**About this exercise**
Every entry below should be reproduced exactly, with all pictures left out.

*** Listed entries ***

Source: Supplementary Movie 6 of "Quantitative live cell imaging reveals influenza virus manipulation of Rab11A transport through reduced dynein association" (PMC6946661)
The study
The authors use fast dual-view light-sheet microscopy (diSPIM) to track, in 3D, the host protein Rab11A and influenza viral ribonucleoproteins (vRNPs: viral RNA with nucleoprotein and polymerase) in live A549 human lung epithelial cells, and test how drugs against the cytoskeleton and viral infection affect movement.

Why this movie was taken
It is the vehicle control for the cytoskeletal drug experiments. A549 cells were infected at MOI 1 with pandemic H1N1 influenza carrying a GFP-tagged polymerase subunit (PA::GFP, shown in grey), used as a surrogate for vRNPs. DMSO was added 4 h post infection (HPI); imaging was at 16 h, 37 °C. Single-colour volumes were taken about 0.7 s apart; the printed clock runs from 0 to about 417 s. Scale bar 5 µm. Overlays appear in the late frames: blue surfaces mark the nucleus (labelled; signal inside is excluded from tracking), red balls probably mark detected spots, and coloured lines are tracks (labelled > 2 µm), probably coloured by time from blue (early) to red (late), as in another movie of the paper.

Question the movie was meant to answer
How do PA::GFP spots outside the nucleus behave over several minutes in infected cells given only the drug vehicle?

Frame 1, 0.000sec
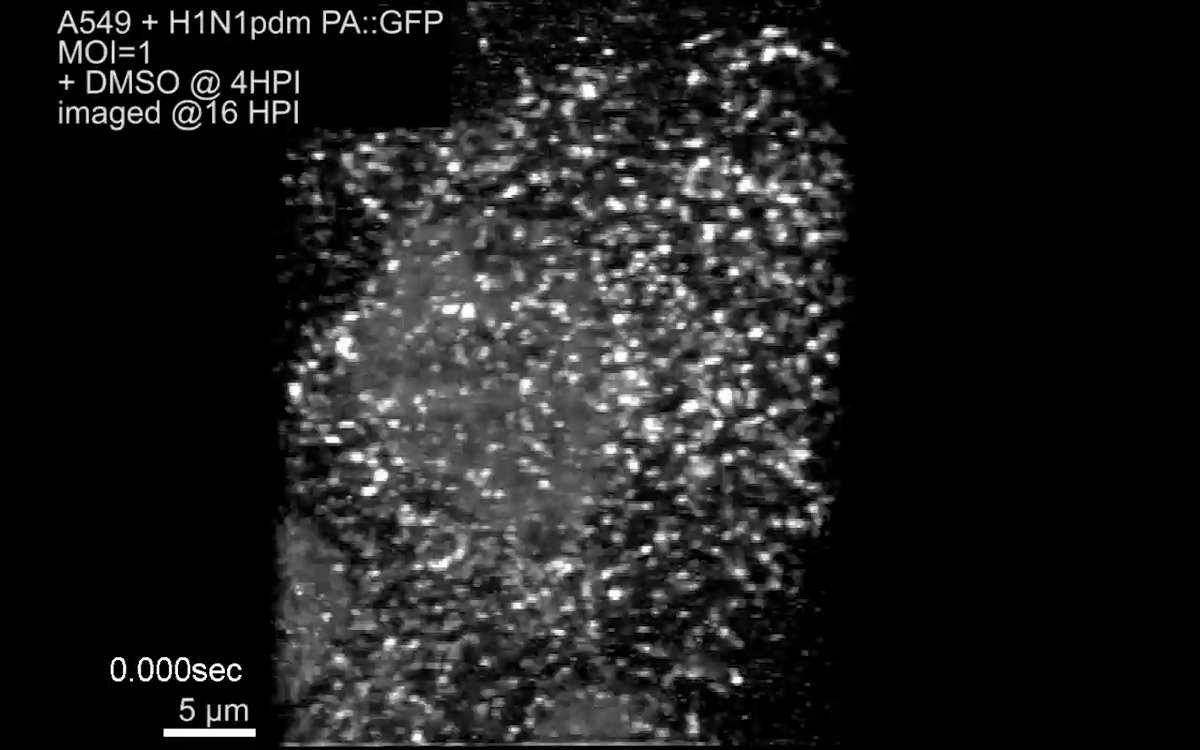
These A549 lung cells are in the late, export-and-assembly stage of influenza infection, with viral cargo already loaded throughout the cytoplasm. Influenza copies its eight RNA segments in the nucleus, where polymerase (PA, PB1, PB2) and nucleoprotein package each one as a vRNP. From other work, exported vRNPs engage Rab11A on recycling-endosome-related membranes, through the PB2 subunit, and travel toward the plasma membrane. Segments probably gather into sets of eight along the way. Microtubule motors, actin and myosin, or passive drift in crowded cytoplasm could all move them, and the drug experiments try to separate these. DMSO shows the baseline.

At 16 h, PA::GFP occupies two pools. A smooth haze fills the large central nucleus, and similar haze at the lower edges probably marks neighbouring nuclei; this fits newly imported polymerase and vRNPs not yet exported. Outside, hundreds of discrete puncta crowd the cytoplasm out to the periphery, so export is well established. Their unequal brightness, with a few curved or ring-like forms, suggests that many hold several vRNPs clustered on membranes, though GFP cannot distinguish vRNPs from free PA. Puncta overlying the nucleus probably lie in cytoplasm above or below it. One frame cannot show motion.

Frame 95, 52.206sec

*** End of Listed entries ***

**Problem solution**
Source: Supplementary Movie 6 of "Quantitative live cell imaging reveals influenza virus manipulation of Rab11A transport through reduced dynein association" (PMC6946661)
The study
The authors use fast dual-view light-sheet microscopy (diSPIM) to track, in 3D, the host protein Rab11A and influenza viral ribonucleoproteins (vRNPs: viral RNA with nucleoprotein and polymerase) in live A549 human lung epithelial cells, and test how drugs against the cytoskeleton and viral infection affect movement.

Why this movie was taken
It is the vehicle control for the cytoskeletal drug experiments. A549 cells were infected at MOI 1 with pandemic H1N1 influenza carrying a GFP-tagged polymerase subunit (PA::GFP, shown in grey), used as a surrogate for vRNPs. DMSO was added 4 h post infection (HPI); imaging was at 16 h, 37 °C. Single-colour volumes were taken about 0.7 s apart; the printed clock runs from 0 to about 417 s. Scale bar 5 µm. Overlays appear in the late frames: blue surfaces mark the nucleus (labelled; signal inside is excluded from tracking), red balls probably mark detected spots, and coloured lines are tracks (labelled > 2 µm), probably coloured by time from blue (early) to red (late), as in another movie of the paper.

Question the movie was meant to answer
How do PA::GFP spots outside the nucleus behave over several minutes in infected cells given only the drug vehicle?

Frame 1, 0.000sec
These A549 lung cells are in the late, export-and-assembly stage of influenza infection, with viral cargo already loaded throughout the cytoplasm. Influenza copies its eight RNA segments in the nucleus, where polymerase (PA, PB1, PB2) and nucleoprotein package each one as a vRNP. From other work, exported vRNPs engage Rab11A on recycling-endosome-related membranes, through the PB2 subunit, and travel toward the plasma membrane. Segments probably gather into sets of eight along the way. Microtubule motors, actin and myosin, or passive drift in crowded cytoplasm could all move them, and the drug experiments try to separate these. DMSO shows the baseline.

At 16 h, PA::GFP occupies two pools. A smooth haze fills the large central nucleus, and similar haze at the lower edges probably marks neighbouring nuclei; this fits newly imported polymerase and vRNPs not yet exported. Outside, hundreds of discrete puncta crowd the cytoplasm out to the periphery, so export is well established. Their unequal brightness, with a few curved or ring-like forms, suggests that many hold several vRNPs clustered on membranes, though GFP cannot distinguish vRNPs from free PA. Puncta overlying the nucleus probably lie in cytoplasm above or below it. One frame cannot show motion.

Frame 95, 52.206sec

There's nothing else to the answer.